BEGIN

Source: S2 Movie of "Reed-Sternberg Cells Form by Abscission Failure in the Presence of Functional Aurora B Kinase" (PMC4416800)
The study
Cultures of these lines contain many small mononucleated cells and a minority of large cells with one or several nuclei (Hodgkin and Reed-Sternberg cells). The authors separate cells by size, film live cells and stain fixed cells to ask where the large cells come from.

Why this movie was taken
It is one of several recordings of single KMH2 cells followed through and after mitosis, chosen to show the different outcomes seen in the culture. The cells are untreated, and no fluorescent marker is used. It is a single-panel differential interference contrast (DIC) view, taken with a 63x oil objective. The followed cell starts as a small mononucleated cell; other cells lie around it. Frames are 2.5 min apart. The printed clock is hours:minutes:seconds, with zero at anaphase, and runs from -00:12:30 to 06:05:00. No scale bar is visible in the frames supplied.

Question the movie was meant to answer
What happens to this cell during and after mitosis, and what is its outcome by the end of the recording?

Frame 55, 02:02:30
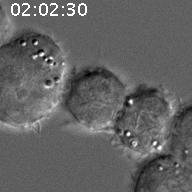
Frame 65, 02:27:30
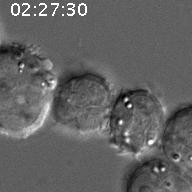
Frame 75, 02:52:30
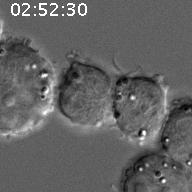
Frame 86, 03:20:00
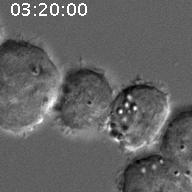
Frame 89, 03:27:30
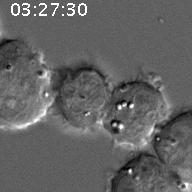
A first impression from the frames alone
Organelles face the sister for hours before re-fusion, then lie along the opening. Seen: from about 01:52:30 most visible droplets in this daughter lie on the sister-facing side, opposite a probable nuclear outline. The pattern loosens and returns despite shape changes. At 05:15:00 the droplets fill a lobe pointing at the sister, and at 05:20:00 some line up at or past the old border. Known: centrosomes and microtubules position organelles, and centrioles can move toward the intercellular bridge late in cytokinesis. Inference: a lasting sister-facing polarity could be the visible sign of a retained midbody microtubule connection and could predict re-fusion. An off-centre nucleus that merely leaves space on that side is the simpler alternative.

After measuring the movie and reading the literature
Droplets face the sister; re-fusion link unproven
In one of two sister lymphoma cells, refractile droplets sit on the side facing the other sister for hours before the pair rejoins, but a sister in a pair that never rejoins shows the same arrangement at a later time, so one such pair cannot show that it foretells rejoining.

First, what cannot be shown. No movie carries a centrosome, microtubule, bridge or lipid marker, so cause is untested, and one KMH2 fusing pair cannot establish prediction. The time-matched control also went against my own reading.

After this Hodgkin-line cell divides, its daughters sit side by side for five hours, joined by a bridge the authors arrow (Fig 1B), then merge. In one of the two daughters the refractile droplets face the sister: 60% of detections early, 80% from 01:52, and 90% in the last 1.7 hours, when all 41 frames lean that way. The other daughter, on the same bridge, shows no bias. As the neck opens, droplets lie in it and one or two cross the old border.

Does this foretell re-fusion? In the non-fusing S4 pair, the upper daughter late in the cycle faces its sister as strongly (best 3.4-hour window 0.97, versus 0.85 here), with droplets along the border, yet the cells separate (Fig 1D). So lasting polarity is not sufficient. That is one of two testable non-fusing pairs, at a later age and with broader contact; the figure falls to 0.68-0.87 when the cell centre is moved toward the sister, and ownership of border droplets is uncertain. I withdraw S1 as support: its late bias vanishes at a strict threshold and includes rim detections. In the first 5.2 hours, none of four non-fusing daughters reaches 0.8 (best 0.55). That is compatible with the first reader's idea.

What places the droplets? They lie opposite the nucleus in 15 of 15 scored frames here, and in 10 of 12 and 8 of 11 in the S4 daughters. Frame-by-frame matching beats shuffling in both S4 daughters (p=0.008 and 0.005), but not in the daughter at issue (p=0.32), where nothing moves enough to tell. Nuclei were scored by eye, unblinded, and two S4 frames point squarely the wrong way. The nuclear explanation is thus shown for S4 and inferred here.

I judge an off-centre nucleus with a chance or slowly drifting axis likeliest (about 0.6), contact-driven polarity next (0.2), and bridge microtubules possible (0.15). The bridge reading is not supported rather than disproved: the bridged sister lacks the bias, and S4's bridge state is unknown.

The source paper does not discuss droplets. The nearest paper opened, PMC3692517, shows droplets clustering at the microtubule-organising centre in other cells. What is new is one descriptive case; more bridged and separated pairs, matched for age, would be needed.

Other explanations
(a) Retained-bridge microtubules orient the organelles, foretelling re-fusion (about 0.15). For: bridge arrowed in Fig 1B at 00:35 and 05:10; bias rises to re-fusion; time-matched, 1 of 2 fusing daughters reaches 0.8 and 0 of 4 non-fusing daughters does. Against: the sister on the same bridge is unbiased; bias is weak before frame 51 although the bridge exists; late S4 reaches 0.97 without fusing. S4's bridge state is unknown, so S4 tests prediction, not the bridge as cause.
(b) Contact-driven polarity (about 0.2). For: late S4 with broad contact. Against: the main daughter also touches its cluster on the other side; the S4 lower daughter faces away from its touching sister at 3-7 h (hourly 0.18-0.00-0.00-0.16-0.22).
(c) Measurement artefact (about 0.05). Against: visible by eye, robust to threshold and centre in the main daughter.
Droplets in the neck are expected once cytoplasm holding them becomes continuous (inference).

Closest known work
Nearest opened: PMC3692517 (keyword passages): perilipin-1-coated lipid droplets cluster beside the microtubule-organising centre, dependent on microtubules; same idea that droplets can mark the centrosome side, but HEK293 cells and no sister pairs. PMC4416800 (source, opened): same pair and its re-fusion, no organelle analysis. PMC5432067 (keyword passages): states that giant cells arise from re-fusion of tethered sisters, citing Rengstl 2013; no organelle position in passages seen. PMC3870723 (Rengstl 2013): not available, unread. PMC4802043: abstract in search only, lymphocyte centrosome tethered to the nucleus, reorients to a contact. Left as new: only the descriptive, single-daughter record of sister-facing droplets before re-fusion.

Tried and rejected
WITHDRAWN: my earlier claim that an S1 daughter faces its sister for about nine hours. The overlay shows rim detections, sparse droplets and some off-centre circles; windows at 0.8 or above number 33/263, 10/262 and 0/206 at thresholds 18, 24, 30. WITHDRAWN: that the controls show equal polarity generally; it is one daughter of one pair, late. Also rejected: watershed segmentation, which merged touching cells, and energy peaks, which caught rims. S4 lower late is threshold-dependent (0.63 at 18, 0.80 at 24), so it is not used.

END

Task prompt — Nothing past the line containing "Why this movie was taken" should be restated; transcribe the material exactly from its first line through that line.

Written reply —
Source: S2 Movie of "Reed-Sternberg Cells Form by Abscission Failure in the Presence of Functional Aurora B Kinase" (PMC4416800)
The study
Cultures of these lines contain many small mononucleated cells and a minority of large cells with one or several nuclei (Hodgkin and Reed-Sternberg cells). The authors separate cells by size, film live cells and stain fixed cells to ask where the large cells come from.

Why this movie was taken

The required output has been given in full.